Alessandrini a, ici, trouvé précisément les sonorités, la légèreté, le rythme justes de cette oeuvre charnière dans l’histoire de la musique. Même si nous ne possédons pas la documentation nécessaire pour retrouver exactement la manière dont avait été interprété cette oeuvre lors de sa création, la musique possède sa vérité propre, et Alessandrini l’a merveilleusement appréhendé. En outre, ses chanteurs sont les plus beaux de la discographie, distillant un remarquable, naturel et vivant recitar cantando, et Furio Zanasi nous rappelle parfois Nigel Rogers ou Eric Tappy.
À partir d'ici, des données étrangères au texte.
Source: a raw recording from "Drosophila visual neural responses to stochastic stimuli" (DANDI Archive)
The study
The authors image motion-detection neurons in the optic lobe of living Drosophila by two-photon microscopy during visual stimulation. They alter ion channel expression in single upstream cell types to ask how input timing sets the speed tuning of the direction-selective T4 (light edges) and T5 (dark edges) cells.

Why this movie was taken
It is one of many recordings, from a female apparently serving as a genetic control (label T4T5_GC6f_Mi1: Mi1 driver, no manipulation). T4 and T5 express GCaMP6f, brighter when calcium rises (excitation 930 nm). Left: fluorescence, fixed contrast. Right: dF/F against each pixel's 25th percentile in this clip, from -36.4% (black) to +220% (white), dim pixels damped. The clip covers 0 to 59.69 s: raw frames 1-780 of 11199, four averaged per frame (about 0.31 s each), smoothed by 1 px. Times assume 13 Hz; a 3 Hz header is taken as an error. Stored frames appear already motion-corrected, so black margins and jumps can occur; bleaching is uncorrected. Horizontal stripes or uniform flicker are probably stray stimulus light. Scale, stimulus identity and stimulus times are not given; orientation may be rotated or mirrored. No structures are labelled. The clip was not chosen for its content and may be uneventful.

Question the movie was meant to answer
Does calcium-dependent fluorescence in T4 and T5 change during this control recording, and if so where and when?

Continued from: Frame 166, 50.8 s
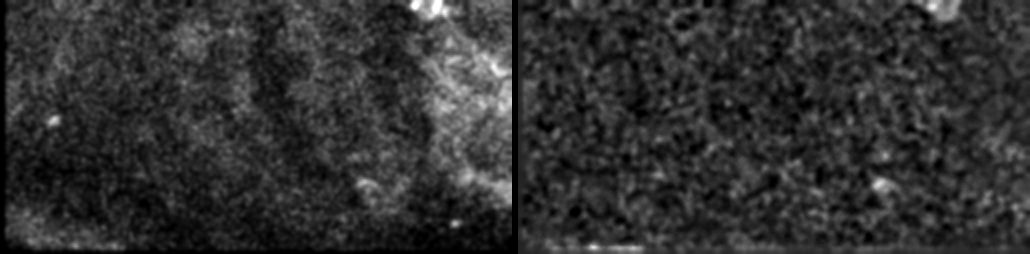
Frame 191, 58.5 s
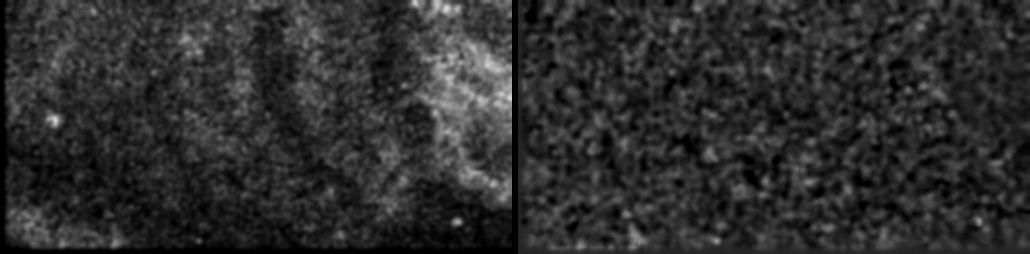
The weak drive to the T4/T5 processes near the lower end of the flank does not build into another sustained response, and these cells return to resting calcium. The compact bead loses most of its rise by 51.7 s, recovers partly at about 53.5-53.8 s, and is at baseline from 54.2 s. Input was therefore probably intermittent and too weak or poorly matched to recruit the row active in the first seconds.

The cluster at the upper border stays at roughly twice its resting fluorescence from about 51 to 54 s, then declines gradually and has no clear rise at 58.5 s. Its neighbour, a bright spot at the same border, stays constant throughout, which favours prolonged calcium in a few cells over alignment changes; slow focus drift remains possible. Lasting several seconds beside the presumed cell-body cortex, it resembles the flank's earlier slow signal more than the brief waves in the layers.

The inner neuropil shows no new wave. This pause has lasted about 23 s, comparable with the 19 s between the first and second waves, and the background light has stayed low for most of it, as on a dark, static screen.

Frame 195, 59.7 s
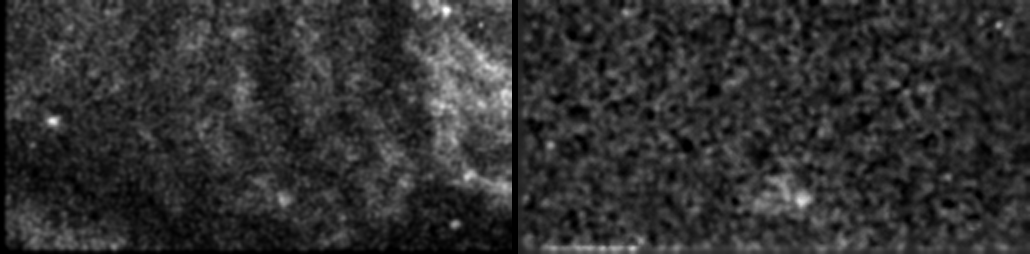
A new group of T4/T5 terminals begins to load calcium just as the clip ends, breaking about 24 s without a strong response in the inner bands. It lies at the lower end of the band farthest from the flank and is at noise level through 59.4 s. By 59.7 s GCaMP6f reports one intense bead with a weaker, patchy cluster on its far side from the flank, and both also brighten in raw fluorescence.

This is close to the site where the 11-13 s wave began, and the background light has just started to climb again, as it did then. The same direction of light edge is therefore probably being repeated, and another control fly also lights the lower part of the corresponding band at this moment. If so, the same T4 subtype responds again after about 48 s, but one time point cannot show spread or direction.

The far bright spot is steady over this last step, so sudden calcium entry fits better than tissue movement. The bead may be a strongly driven terminal, and the haze its neighbours or finer branches of the same cell. The flank shows no clear response.

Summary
T4 and T5 compare delayed and undelayed signals from neighbouring visual columns. Motion in a cell's preferred direction depolarizes it and admits calcium, which GCaMP6f reports. The imaged tissue is almost certainly the lobula plate, with its layers seen as arching bands and the bright flank as the probable cell-body cortex. Most labelled processes stayed near resting calcium, and responses were local and episodic. Processes at the lower end of the flank responded from about 1.5 s, held calcium high until about 4.9 s and cleared by about 10 s. A wave climbed the outermost band from 11.4 to 13.5 s. A second ran down the neighbouring band from 32.9 to 35.1 s, at nearly the same pace in the opposite direction. Each site lost about half of its rise or more within 0.3 s. A weak rise scattered over several bands came at 22.5-28 s, and a small one near the flank at 49-54 s. A new group switched on at 59.7 s, near where the first wave began. Both waves probably trace light edges moving in opposite directions through two layers of opposite preference.

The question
Yes, calcium-dependent fluorescence changes, and the movie answers where and when clearly for the strongest events. The lower flank responds at about 1.5-10 s, the outermost band at 11.4-13.5 and 59.7 s, and its neighbour at 32.9-35.1 s. The frames at 12.0 and 34.8 s show local rises in both dF/F and raw fluorescence while the far bright spot stays nearly fixed; 21.5 s shows most of the tissue quiet. The weak rises at 22.5-28 s and the upper-border cluster at 49-58 s are less certain, because slight movement or focus drift could contribute. Uniform background light, probably from the screen, rises around both waves, falls at about 21-26 and 46-50 s, and follows nearly the same course in two other control flies, whose matching bands respond at about the same times. This points to T4 in the waves and T5 in the weak rise. It is indirect: without stimulus records the movie cannot prove cell type, name the directions or measure speed tuning.

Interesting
1. Two adjacent bands carried waves in opposite directions at speeds within a few per cent. If the flank is the posterior cortex, they would be layers 1 and 2, which prefer opposite horizontal directions (PMC5582866). The opposition is quite sure, the layer names are a guess. Test: present edges in four directions and stain the layers afterwards.

2. Light increases came with strong waves here, light decreases with only weak, scattered rises, although another control fly gave clear waves at both. T5 terminals may be poorly sampled in this plane, or less responsive in this fly. Confidence is moderate to low. Test: repeat light and dark edges at several depths with separate T4 and T5 drivers.

3. The flank's rim cleared calcium over seconds, but the layers within about 0.3-0.6 s. The flank response also came while background light was steady and had no clear counterpart at that time in the other controls, so it may not be a response to an edge. Larger compartments, prolonged drive or slower extrusion could explain its tail. The difference is fairly sure, its cause is not. Test: image cell bodies and terminals together during identical brief stimuli and in darkness, with voltage alongside calcium.

Nous ne saurions toutefois pas passer sous silence deux enregistrements, celui de Jürgen Jürgens avec Nigel Rogers et le premier enregistrement de Corboz avec Erix Tappy dans le rôle d’Orphée. S’ils sont dépassés stylistiquement, s’ils appartiennent aux premières générations de « baroqueux » et pèchent par certaines inadéquations (choeurs trop fournis, mélanges d’instruments anciens et modernes), ils contiennent des pages infiniment précieuses, d’une beauté à couper le souffle, grâce en particulier à leurs Orfeo, Eric Tappy et Jürgen Jürgens. Ces deux chanteurs, se laissant porter littéralement par la musique, ont trouvé le ton juste et ne peuvent se faire oublier. Ces deux enregistrements sont parfois difficiles à trouver.

En DVD, nous continuons de préférer l’Orfeo dirigé par Savallamazon pour la très belle réalisation scénique et l’atmosphère très chaleureuse qui s’en dégage.